In Ungarn sorgt ein Dekret der Orban-Regierung für Aufregung, denn obwohl ein Gericht einen für Donnerstag geplanten Streik der Fluglotsen bewilligt hatte, wurde dieser von der Staatsführung untersagt. Die Arbeitnehmervertreter sind der Ansicht, dass sich Viktor Orban und seine Minister über Gerichtsurteile hinwegsetzen würden.
Der ungarische Ministerpräsident steht außerhalb Ungarns immer wieder im Kreuzfeuer der Kritik, denn wiederholt gab es massive Angriffe gegen den Rechtsstaat und die Medienfreiheit. Auch gilt der Kurs von Orban als EU-feindlich, jedoch ist das von ihm geführte Land gleichzeitig einer der größten Netto-Empfänger von Geldern aus den vielen Töpfen der Europäischen Union. Jean-Claude Juncker bezeichnete während seiner Amtszeit als EU-Kommissionspräsident den ungarischen Politiker Viktor Orban gar als Diktator.
„Es ist eine Bankrotterklärung der ungarischen Regierung, dass sie sich mit Hilfe einer Regierungsverordnung über ein Urteil des Arbeitsgerichtes hinwegsetzt. Das Urteil besagt, dass der für Donnerstag diese Woche geplante Streik der ungarischen Fluglotsinnen und Fluglotsen für bessere Arbeitsbedingungen rechtens gewesen wäre. An gerichtlichen Entscheidungen darf nicht gerüttelt werden, auch in Ungarn nicht“, so Daniel Liebhart, Vorsitzender des Fachbereichs Luftfahrt der Gewerkschaft Vida, die sich mit ihren ungarischen Kollegen solidarisch zeigt.
Das Orban-Regime untersagte in der am Montagabend mittels Dekret herausgegeben Verordnung auch künftige Lotsenstreiks. Liebhart hält das Vorgehen der Orban-Regierung für eine Erinnerung an „Diktaturen dunkler Vergangenheit“ und weist darauf hin, dass die ungarische Regierung sich in eine laufende Verhandlung eingemischt hat, die durch nationales Recht und internationale Verträge und Gremien geregelt ist. Die Regierung habe die vom ungarischen Parlament in Zusammenhang mit der Pandemie erteilte rechtliche Befugnis missbraucht, ist Liebhart empört und kündigt weitere Schritte an.

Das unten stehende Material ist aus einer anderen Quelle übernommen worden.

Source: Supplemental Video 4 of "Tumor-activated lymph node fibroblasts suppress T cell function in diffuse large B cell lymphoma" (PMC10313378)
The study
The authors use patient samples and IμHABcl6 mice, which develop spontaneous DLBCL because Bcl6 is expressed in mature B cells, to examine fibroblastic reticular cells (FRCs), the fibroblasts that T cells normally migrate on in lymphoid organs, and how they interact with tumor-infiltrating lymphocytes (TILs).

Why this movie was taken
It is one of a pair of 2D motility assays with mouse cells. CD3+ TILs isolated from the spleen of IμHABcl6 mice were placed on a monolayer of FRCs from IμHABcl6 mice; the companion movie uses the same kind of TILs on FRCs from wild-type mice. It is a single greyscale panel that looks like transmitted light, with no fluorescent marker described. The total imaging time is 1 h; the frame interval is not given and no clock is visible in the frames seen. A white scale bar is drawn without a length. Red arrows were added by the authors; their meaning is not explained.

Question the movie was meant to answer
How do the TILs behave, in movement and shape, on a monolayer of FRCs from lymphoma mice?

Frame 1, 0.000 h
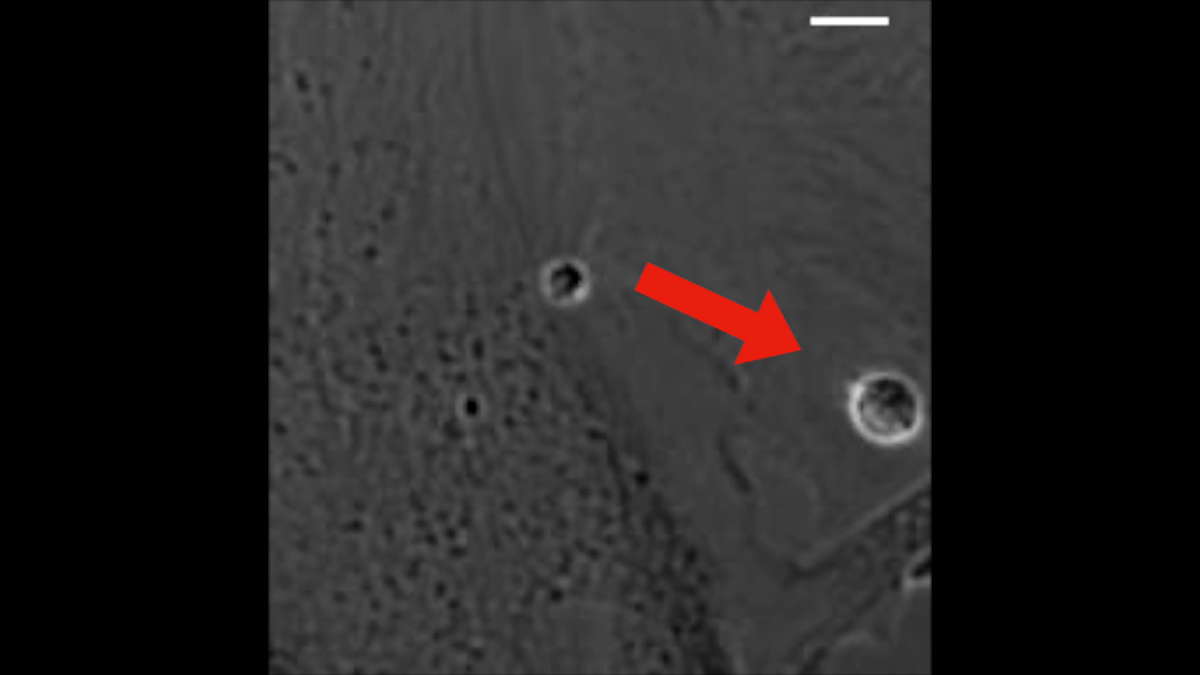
Two cell types share this dish: fibroblastic reticular cells (FRCs) from a lymphoma mouse form the floor, and splenic T cells from such mice (TILs) sit on it. In healthy lymphoid organs, FRCs build the network T cells crawl along, offering chemokines such as CCL19 and CCL21 and integrin ligands such as ICAM-1. A migrating T cell normally polarises, pushing out an actin-rich front and drawing in a myosin-rich rear, and its adhesions must turn over for it to advance. The assay asks whether TILs still do this on FRCs from diseased tissue, or whether they stall, adhere too firmly or change shape.

The FRCs are flat and very widely spread, with organelle- or vesicle-rich cytoplasm grading into thin, smooth sheets, and faint lines that are probably stress fibres or cell margins. Two compact cells, presumably TILs, rest on them. Both are round with bright halos, so they stand tall rather than flattening onto the FRCs. The larger, toward which the arrow points, has only a slight bump on its rim, possibly a small protrusion; neither shows a clear front and rear. That suggests they are unpolarised now, but one frame cannot tell a stationary cell from one pausing, newly settled or unhealthy.

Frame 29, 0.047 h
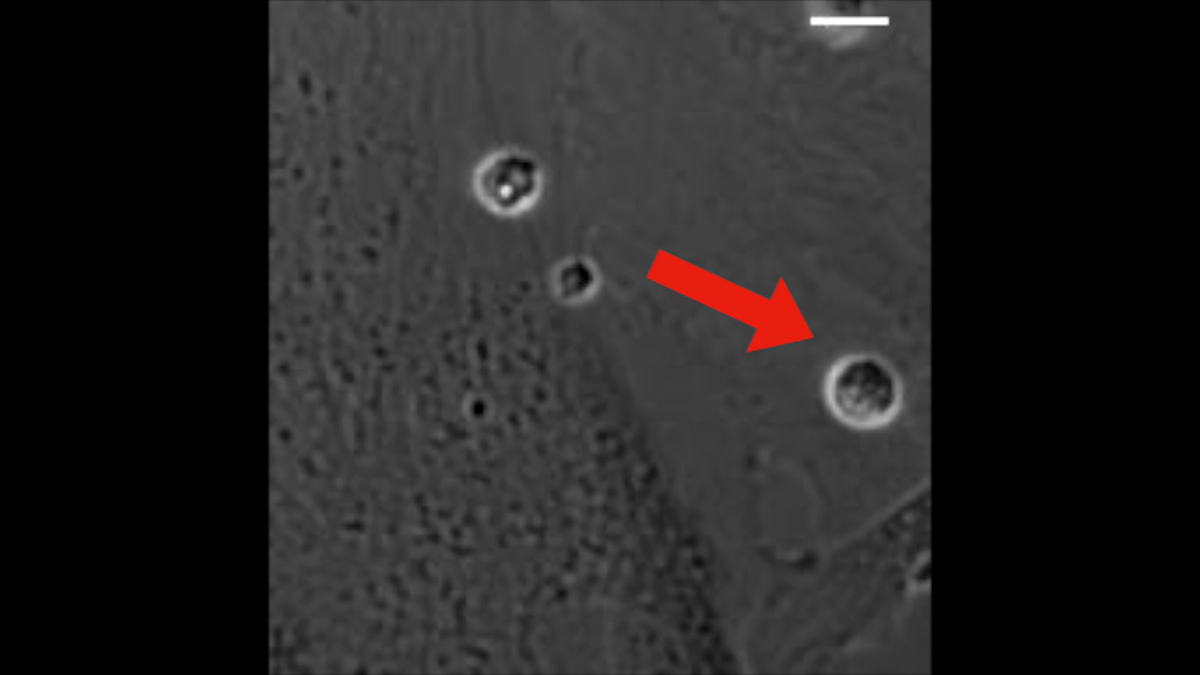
The arrowed TIL makes a brief attempt at protrusion but does not build a lasting leading edge. The bump on its rim gives way to an open, uneven edge on roughly the same side, which closes again within about two minutes, leaving a smooth round cell. This is probably cortical actin ruffling or blebbing that failed to stabilise, though tilting of a loosely held cell could look similar. Relative to the FRC below, the TIL shifts by somewhat under half its diameter toward the side of the bump, so it is not firmly locked in place, but this could be weak crawling or rolling.

A second large round cell appears abruptly beside the small one, shifts once, then stays put. It probably settled from the medium, so the TILs may still be landing and making first contacts. Another is just entering at the edge. The small cell moves only with the FRC beneath it, so it appears stationary, and its size leaves its identity and health uncertain.

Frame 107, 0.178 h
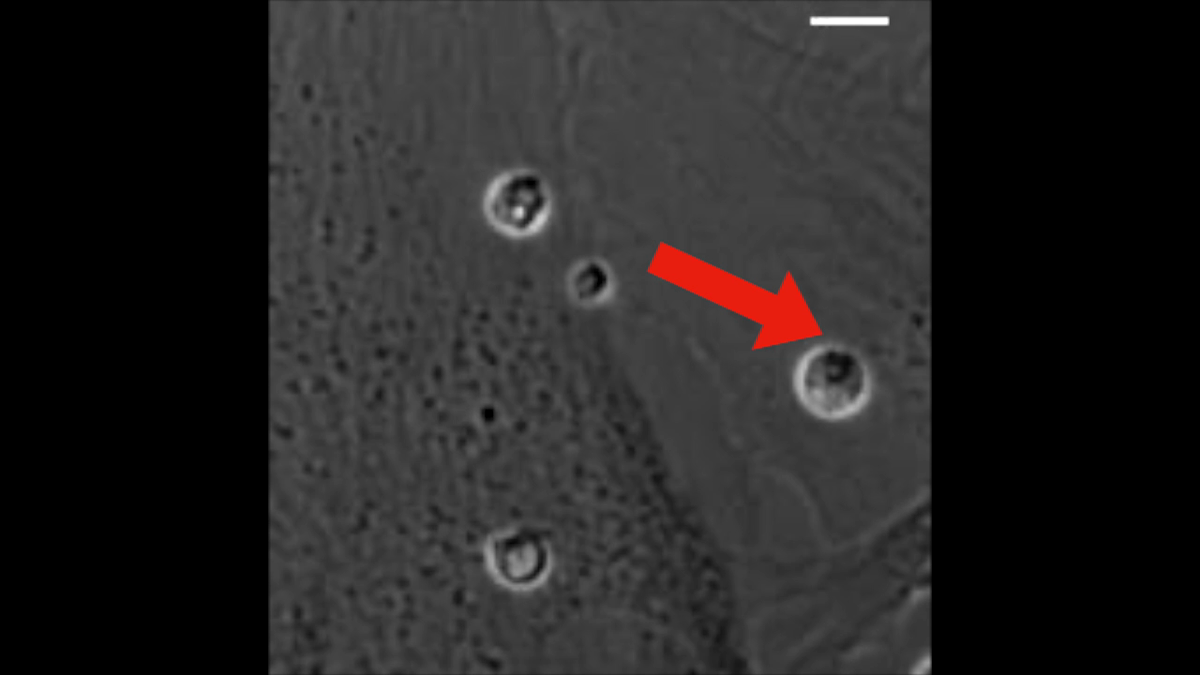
The arrowed TIL creeps rather than migrates. Over about eight minutes it moves about 0.4 of its diameter across the FRC, with no lasting front or rear. A little past halfway, its outline elongates slightly and one side of the rim opens; within a few minutes it is round again and its path bends. Protrusion therefore still starts, but is probably not stabilised by adhesion or sustained Rac-driven actin growth. For scale, T cells inside intact lymph nodes average more than 10 µm/min, roughly a cell diameter or more each minute [PMC4865483]. Rolling could still explain part of this shift.

The neighbouring large cell also stays round and slides about a third of its diameter toward the small one, which simply rides the slowly shifting FRC.

Other TILs are arriving from suspension. The one that was entering sweeps across the field at about three diameters per 30 s and leaves, slightly blurred, so the medium probably carries it above the FRCs. A later cell, apparently the same one in successive pictures, comes in along a similar line, slows from several diameters per 30 s to under one, and ends over the vesicle-rich FRC. That braking suggests a first adhesive contact, though settling out of the flow would also slow it, and it is too soon to say whether it will hold.

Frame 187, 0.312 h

„Wenn dieses Vorgehen Schule macht und akzeptiert wird, ist es nur eine Frage der Zeit, bis andere Regierungen folgen. Ungarn ist ein Rechtsstaat, und in einem Rechtsstaat muss Recht Recht bleiben. Für die Kolleginnen und Kollegen ist die Situation sehr belastend. Wer täglich mit der Angst lebt, morgen aufgrund von Befindlichkeiten einzelner Mächtiger auf der Straße zu stehen, kann seine Arbeit nicht gut machen. In Berufen, in denen weitreichende Entscheidungen in Millisekunden getroffen werden müssen, könne eine solche Kultur negative Auswirkungen mit sich bringen. Ein Fluglotse muss aber jederzeit in der Lage sein, in unvorhergesehene Situationen schwierige Entscheidungen zu treffen. Dem Vorgehen der ungarischen Regierung muss auf EU-Ebene dringend ein Riegel vorgeschoben werden“, so Liebhart, der auf ein rasches Einschreiten der Europäischen Union hofft.